Plastic Surgery Children’s Book, More Talking about Race & Gaming and Hanes Apologizes for Those Ads

There’s been a lot of talk about the children’s book My Beautiful Mommy, it’s all about explaining to a child that mommy needs a tummy tuck and breast implants and after that she’s even more beautiful. Just typing that sentence made me want to throw up but I haven’t blogged about it because the book is coming from a vanity press and will sell approximately 0 – 10 copies, if that. Even knowing that though there’s something about the coverage that’s been bothering me and Laurie and Debbie over at Body Impolitic hit the nail on the head with their post on the subject. It’s not the book so much as the kind of coverage it has received and the validation that gives it.

Pat over at Token Minorities has written part two of his Suggestions for Talking about Race and Games and these are especially useful for those of us who get into heated discussions involving identity politics. Pat confronts us over the fact that you won’t convert most people, and talks about investing so much energy in these discussions. I’ve learned a lot of the lessons he talks about the hard way, now I’m more likely to engage someone a couple of times and then back away. For me it’s more about trying to show people (the person I’m arguing with as well as the people that may be watching) another way of thinking about something. Head over and read it Pat has some good points on why to engage and why not to.

So I have my issues with GLAAD (unsurprising they’re some of the same issues I have with the HRC and other mainstream GLBT organizations) but apparently they took notice of the Hanes ads and sent off a strongly worded email. It got an apology from Hanes who backpedaled as quickly as possible and stated that they had never actually approved the ads and they we offended too. I’m a little…not angry exactly but perturbed by excerpted part of the GLAAD letter: “The use of the f-word and other hateful slurs to sell products is reprehensible.” I’m just a little bothered that they summarized the two other ads with “hateful slurs”. Presumably they didn’t say n-word and p-word because they are a GLBT organization and that’s what they focus on but they failed to think that some GLBT people are People of Color as well. I don’t know maybe this is all informed by my issues with GLAAD, which I think only really represents the rights of rich, white, gay males but it just irks me.  


Wonderful, Exciting, Jaw-Dropping News with a sad corollary…

So I got a call yesterday to invite me to attend Clarion West!!!! I was so shocked I did not know what to do, shocked and pleased. It’s amazing to get that kind of validation on my writing because they only take those whose work is approaching publishable status. To think that industry professionals believe that about my work is just jaw-droppingly amazing. Also a friend told me they got a huge number of applications this year, so that makes it even more of an honor.

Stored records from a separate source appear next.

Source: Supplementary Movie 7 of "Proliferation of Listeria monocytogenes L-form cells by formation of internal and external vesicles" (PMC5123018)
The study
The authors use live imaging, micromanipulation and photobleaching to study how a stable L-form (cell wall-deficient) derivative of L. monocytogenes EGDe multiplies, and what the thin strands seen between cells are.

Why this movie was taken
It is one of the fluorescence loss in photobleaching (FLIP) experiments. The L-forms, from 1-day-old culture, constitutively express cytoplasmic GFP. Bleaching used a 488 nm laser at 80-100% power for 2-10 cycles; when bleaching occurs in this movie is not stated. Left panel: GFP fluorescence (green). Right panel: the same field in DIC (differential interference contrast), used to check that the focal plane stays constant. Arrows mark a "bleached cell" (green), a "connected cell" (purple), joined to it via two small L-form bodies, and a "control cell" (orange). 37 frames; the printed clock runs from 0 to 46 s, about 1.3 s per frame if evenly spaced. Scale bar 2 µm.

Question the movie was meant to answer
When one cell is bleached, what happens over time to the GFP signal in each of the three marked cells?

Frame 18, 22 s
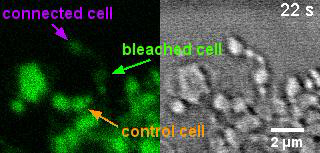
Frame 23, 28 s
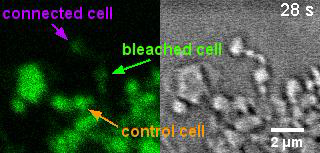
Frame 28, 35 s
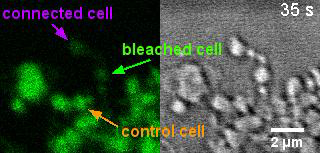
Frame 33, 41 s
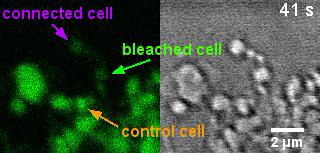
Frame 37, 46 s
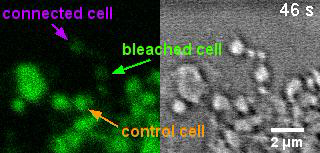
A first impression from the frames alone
A body touching the target keeps its GFP, so open and closed links may coexist in one chain. The small far-side body stays visible while the target darkens, is brighter than the target from about 19 s, and appears as a separate spot with a dim gap between the two at 31 to 33 s. The connected cell is farther away yet drains. If this body is attached, its junction is probably sealed or much tighter than the others, which could be a step toward separation of a progeny unit. It is small, partly out of focus and tilts, and could instead belong to a neighbouring cell.

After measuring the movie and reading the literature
One bead stays bright beside a drained cell
In one movie, when one cell in a chain of wall-less Listeria was bleached, its neighbour and the two beads leading to that neighbour lost about two thirds of their green protein, but one tiny bead on the other side did not, so that bead is either closed off from the bleached cell or not joined to it at all.

First, what could not be tested: whether the bead is joined to the bleached cell. That needs a membrane stain in 3D. Everything below rests on one bead in one movie, with no other FLIP movie supplied.

Wall-less Listeria grow as cells and beads on membrane tubes, and the source paper uses this movie to show GFP flowing along such a chain. The first reader noticed a bead beyond the bleached cell that did not drain.

Seen: the bead is a distinct spot in GFP and DIC, about 0.8 µm from the target centre. During bleaching the target fell from 163 to 34 units while the bead went from 49 to 53. In 30 of 30 later frames the bead stood above the target relative to its own start, for all three assumed sizes. In the same movie two of two near-side beads and the connected cell drained to about a third, while the control cell stayed near 1. Simulated draining beads are recovered as drained.

Limits: the bead's claimed excess over the target is transient and depends partly on its assumed size. Its brightness wanders by about 30%, rising at frames 16-20 and falling later. Focus alone is unlikely to hide draining: an in-step bead would have needed a prebleach brightness two to four times the highest measured.

Inferred: that a neck exists and is closed or tight. The exchange rate is about zero over the movie against 0.126/s for the connected cell, but the bleaching frames alone allow up to 0.044/s, and the late fall fits 0.028/s. A slow leak is therefore possible and 'sealed' is too strong. Attachment evidence is poor: co-movement with the target is weak, a neighbour gives a correlation of similar size with opposite sign, and the arc-like motion I first counted was partly a product of fit limits. I put an attached, tight-necked bead at 50% and an unattached one at 40%.

The paper neither mentions nor plots this bead: Supplementary Fig. 7 has three traces. It does report exchange 'in some cases', one recovering cell of eleven, and a model in which evaginations pinch off, so closed links are expected. The nearest outside result I opened is Anabaena, where one filament can hold communicating and noncommunicating cells. Bead strings that fragment are known in wall-less Gram-positive cells. My limited searches found no report of open and closed links in one L-form chain. What remains new is a single possible example, worth a stain and a direct bleach of the bead, not a conclusion about L-forms.

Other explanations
1) The body touches or overlaps the target but is not joined (separate vesicle or tip of a neighbour): about 40%. FOR: it borders the dense field, no neck is resolved, co-movement is weak. AGAINST: it stays close to the target throughout, which a body stuck beside it would also do. The GFP traces cannot separate this from the best explanation.
2) The body is attached and refilled from the field below: about 5%. FOR: haze at y 95-110. AGAINST: no visible strand; the target's plateau near 0.35 shows no large reservoir open to it through the body, so the target-side neck would still be tight.
3) Focus, motion or overlap artefact, the body really in step: about 4%. FOR: its brightness wanders by about 30% and rises at frames 16-20. AGAINST: 30 of 30 frames, 12 fit variants, planted test, and the implied prebleach brightness.
4) Immobile GFP or autofluorescence: about 1%; untested.

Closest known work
PMC5123018 (source, opened): same movie; GFP exchange through strands 'in some cases' and a pinch-off model; no closed link within one chain is shown.
PMC7845620 (opened), the nearest outside the source: calcein FRAP in Anabaena; 10 of 20 tested filaments had one communicating and one noncommunicating cell. Same: open and closed partners in one chain. Different: walled cells, protein septal junctions, a small dye, nitrogen control.
PMC10963365 (opened): wall-less Gram-positive cells make strings of beads joined by tethers that later fragment; the passages read report no photobleaching of links.
PMC3368840 (opened, keyword search only): Listeria L-form internal vesicles; no match for FRAP, bleach, connected or strand.
PMC3603455 (abstract only): review of L-form tubulation and fission.
Left as new: only a single possible L-form example, with attachment untested.

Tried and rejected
Fixed aperture as the main measure: rejected, the body swings out of it. Target tail spill as the source of the body's light: rejected, it would fall with the target. Arc-like motion as evidence of attachment: withdrawn after a rerun with wide bounds. Co-motion as proof of attachment: too weak, and a neighbour gives a correlation of similar size. 'An in-step body would have been brighter than the target': narrowed, true for 2 of 3 widths. DIC contrast as the cause of the late fall: no correlation (rho 0.07, p 0.77), a weak focus measure; body y position correlates with it for 1 of 3 widths (r 0.48, p 0.03). The late fall as a true leak: left open. The rise at frames 16-20 was not taken as refilling.

What is the sad corollary, you ask?

That I can’t attend, this year. I just got a job and started today I can’t very well tell them, “Hey I know I just started but I need 6 weeks off this summer.” So while I turned them down I did assert that I would definitely be reapplying next year. And I’ve made a decision that if they let me in next year I will go come hell or high-water. This is more than something I want to do, it’s something I need to do.

So there you go, amazing news, sad corollary but all in all it leaves me bouyant because I got in and no one can take that knowledge away from me.


I got an acceptance letter from my first grad school today. I have been granted access to the hallowed halls of the Fiction MFA program of Mills College!

I would say more but really all I can do is bounce around while IGotInIGotInIGotInIGotInIGotInIGotInIGotInIGotInIGotInIGotInIGotInIGotInIGotInIGotInIGotInIGotInIGotInIGotIn
runs in a loop in my head. It’s like it hasn’t sunk in, like I can’t believe it. I keep pulling out the letter to read it over and make sure I wasn’t delusional and it actually says Congratulations. More tomorrow if I’m more coherent for right now it’s junk food and bad TV to celebrate.